Start of Exercise data
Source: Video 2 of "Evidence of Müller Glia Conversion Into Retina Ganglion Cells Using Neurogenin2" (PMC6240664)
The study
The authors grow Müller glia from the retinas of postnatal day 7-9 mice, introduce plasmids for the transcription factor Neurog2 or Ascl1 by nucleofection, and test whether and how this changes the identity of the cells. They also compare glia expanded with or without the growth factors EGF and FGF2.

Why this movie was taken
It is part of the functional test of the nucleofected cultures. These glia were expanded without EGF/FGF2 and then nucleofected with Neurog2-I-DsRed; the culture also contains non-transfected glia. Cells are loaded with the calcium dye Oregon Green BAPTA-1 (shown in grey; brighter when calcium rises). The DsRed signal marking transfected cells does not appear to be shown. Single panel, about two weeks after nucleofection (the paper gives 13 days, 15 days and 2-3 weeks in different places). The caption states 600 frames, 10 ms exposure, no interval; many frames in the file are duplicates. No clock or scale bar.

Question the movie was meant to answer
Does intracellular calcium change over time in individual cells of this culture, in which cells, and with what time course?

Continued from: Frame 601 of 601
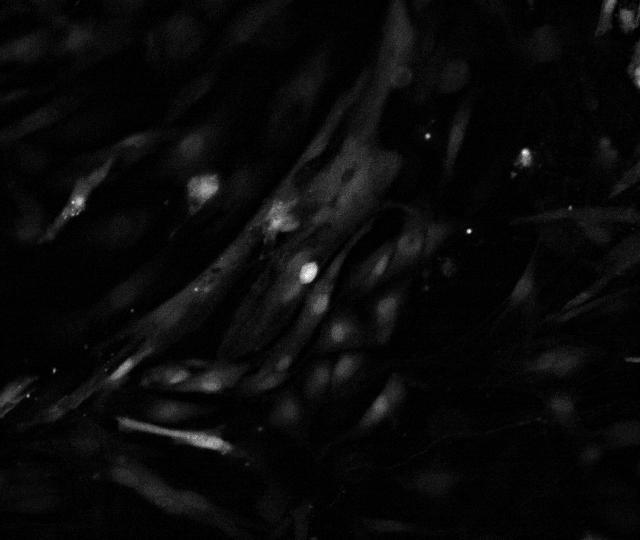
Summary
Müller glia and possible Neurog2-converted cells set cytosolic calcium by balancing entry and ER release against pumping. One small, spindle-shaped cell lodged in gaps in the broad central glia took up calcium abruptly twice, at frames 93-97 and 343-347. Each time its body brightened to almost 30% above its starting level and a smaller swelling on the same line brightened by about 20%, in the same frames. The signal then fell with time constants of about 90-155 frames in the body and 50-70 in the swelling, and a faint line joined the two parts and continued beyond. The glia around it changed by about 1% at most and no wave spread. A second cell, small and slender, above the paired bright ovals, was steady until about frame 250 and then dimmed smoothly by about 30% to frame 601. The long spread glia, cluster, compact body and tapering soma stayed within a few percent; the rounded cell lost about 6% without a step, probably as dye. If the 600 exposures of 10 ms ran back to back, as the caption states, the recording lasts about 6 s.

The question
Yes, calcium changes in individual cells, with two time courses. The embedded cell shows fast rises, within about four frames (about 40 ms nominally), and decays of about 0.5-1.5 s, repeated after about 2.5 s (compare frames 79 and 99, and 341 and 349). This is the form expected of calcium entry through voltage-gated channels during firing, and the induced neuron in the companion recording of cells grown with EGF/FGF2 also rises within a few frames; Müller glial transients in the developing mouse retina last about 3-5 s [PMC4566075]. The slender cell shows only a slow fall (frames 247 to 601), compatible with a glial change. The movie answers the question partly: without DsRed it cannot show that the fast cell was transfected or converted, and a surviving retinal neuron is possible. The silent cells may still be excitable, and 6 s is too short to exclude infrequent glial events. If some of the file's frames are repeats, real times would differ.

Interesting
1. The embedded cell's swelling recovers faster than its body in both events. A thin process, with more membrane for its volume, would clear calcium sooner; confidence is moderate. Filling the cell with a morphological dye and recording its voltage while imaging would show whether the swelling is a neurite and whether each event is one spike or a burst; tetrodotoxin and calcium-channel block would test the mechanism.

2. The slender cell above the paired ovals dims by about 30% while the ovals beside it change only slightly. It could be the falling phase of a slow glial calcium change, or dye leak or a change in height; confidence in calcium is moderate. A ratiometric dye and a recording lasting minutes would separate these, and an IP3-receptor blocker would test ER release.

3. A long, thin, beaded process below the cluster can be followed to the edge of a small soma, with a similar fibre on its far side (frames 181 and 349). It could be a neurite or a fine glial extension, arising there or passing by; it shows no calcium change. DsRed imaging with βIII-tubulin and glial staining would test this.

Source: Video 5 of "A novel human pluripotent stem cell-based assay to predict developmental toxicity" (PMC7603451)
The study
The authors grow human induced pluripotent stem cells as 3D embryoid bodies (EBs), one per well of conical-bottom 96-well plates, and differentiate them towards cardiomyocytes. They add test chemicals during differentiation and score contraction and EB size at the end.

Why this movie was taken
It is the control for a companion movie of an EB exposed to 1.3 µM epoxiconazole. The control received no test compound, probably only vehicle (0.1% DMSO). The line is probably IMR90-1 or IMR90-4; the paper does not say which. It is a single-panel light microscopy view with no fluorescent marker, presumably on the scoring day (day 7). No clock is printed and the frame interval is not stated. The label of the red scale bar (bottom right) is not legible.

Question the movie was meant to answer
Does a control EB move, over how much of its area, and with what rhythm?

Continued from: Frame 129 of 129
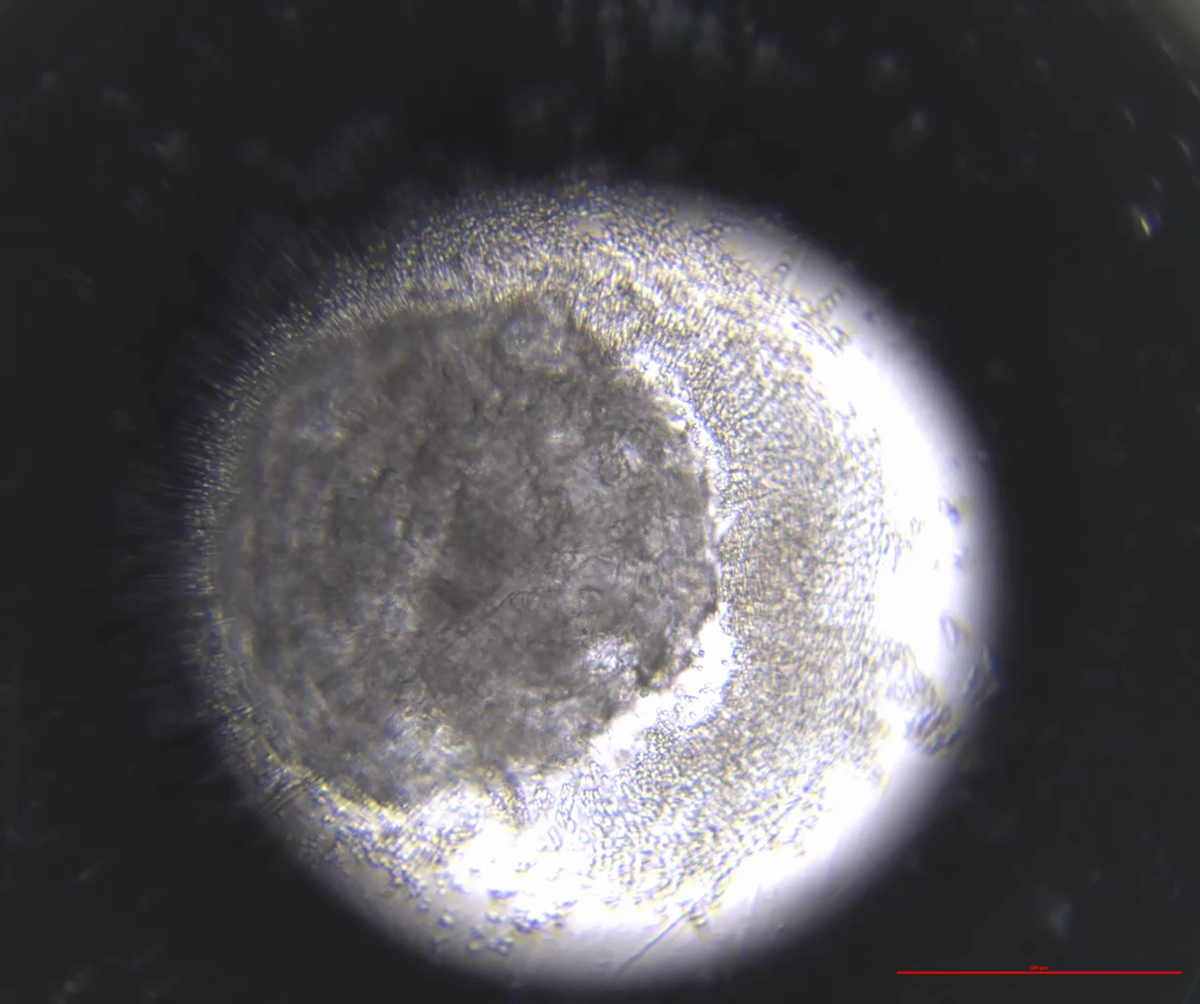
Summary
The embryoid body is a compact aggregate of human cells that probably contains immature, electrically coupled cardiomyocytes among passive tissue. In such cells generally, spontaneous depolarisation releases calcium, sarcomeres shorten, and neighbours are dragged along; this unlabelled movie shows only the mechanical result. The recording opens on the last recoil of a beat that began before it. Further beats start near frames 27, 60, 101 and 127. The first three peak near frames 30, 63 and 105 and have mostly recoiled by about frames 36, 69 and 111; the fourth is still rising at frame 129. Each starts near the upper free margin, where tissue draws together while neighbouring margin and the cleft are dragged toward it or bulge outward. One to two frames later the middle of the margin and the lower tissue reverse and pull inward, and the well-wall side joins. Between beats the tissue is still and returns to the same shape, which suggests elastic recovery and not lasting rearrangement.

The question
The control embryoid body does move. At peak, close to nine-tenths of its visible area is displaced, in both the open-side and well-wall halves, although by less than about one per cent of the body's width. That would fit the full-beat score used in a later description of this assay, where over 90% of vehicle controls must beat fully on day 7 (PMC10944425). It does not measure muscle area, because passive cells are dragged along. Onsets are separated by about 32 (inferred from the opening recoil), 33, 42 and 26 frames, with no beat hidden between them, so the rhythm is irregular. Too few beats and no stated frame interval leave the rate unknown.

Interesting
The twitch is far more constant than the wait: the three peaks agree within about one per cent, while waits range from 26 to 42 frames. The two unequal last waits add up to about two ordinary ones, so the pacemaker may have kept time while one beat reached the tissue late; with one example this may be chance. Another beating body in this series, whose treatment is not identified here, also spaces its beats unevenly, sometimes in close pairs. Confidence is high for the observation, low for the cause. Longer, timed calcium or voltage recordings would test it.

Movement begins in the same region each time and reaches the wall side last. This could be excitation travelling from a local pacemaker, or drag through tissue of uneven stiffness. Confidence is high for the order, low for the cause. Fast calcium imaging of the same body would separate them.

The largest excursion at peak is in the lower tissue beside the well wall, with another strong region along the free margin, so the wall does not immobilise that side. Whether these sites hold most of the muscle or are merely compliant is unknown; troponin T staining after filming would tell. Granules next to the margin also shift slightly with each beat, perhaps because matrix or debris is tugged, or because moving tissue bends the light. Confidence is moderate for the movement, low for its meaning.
End of Exercise data
• Activity
Look for the string "Source" in the entries above. Copy every line that has it.

• Task response
Source: Video 2 of "Evidence of Müller Glia Conversion Into Retina Ganglion Cells Using Neurogenin2" (PMC6240664)
Source: Video 5 of "A novel human pluripotent stem cell-based assay to predict developmental toxicity" (PMC7603451)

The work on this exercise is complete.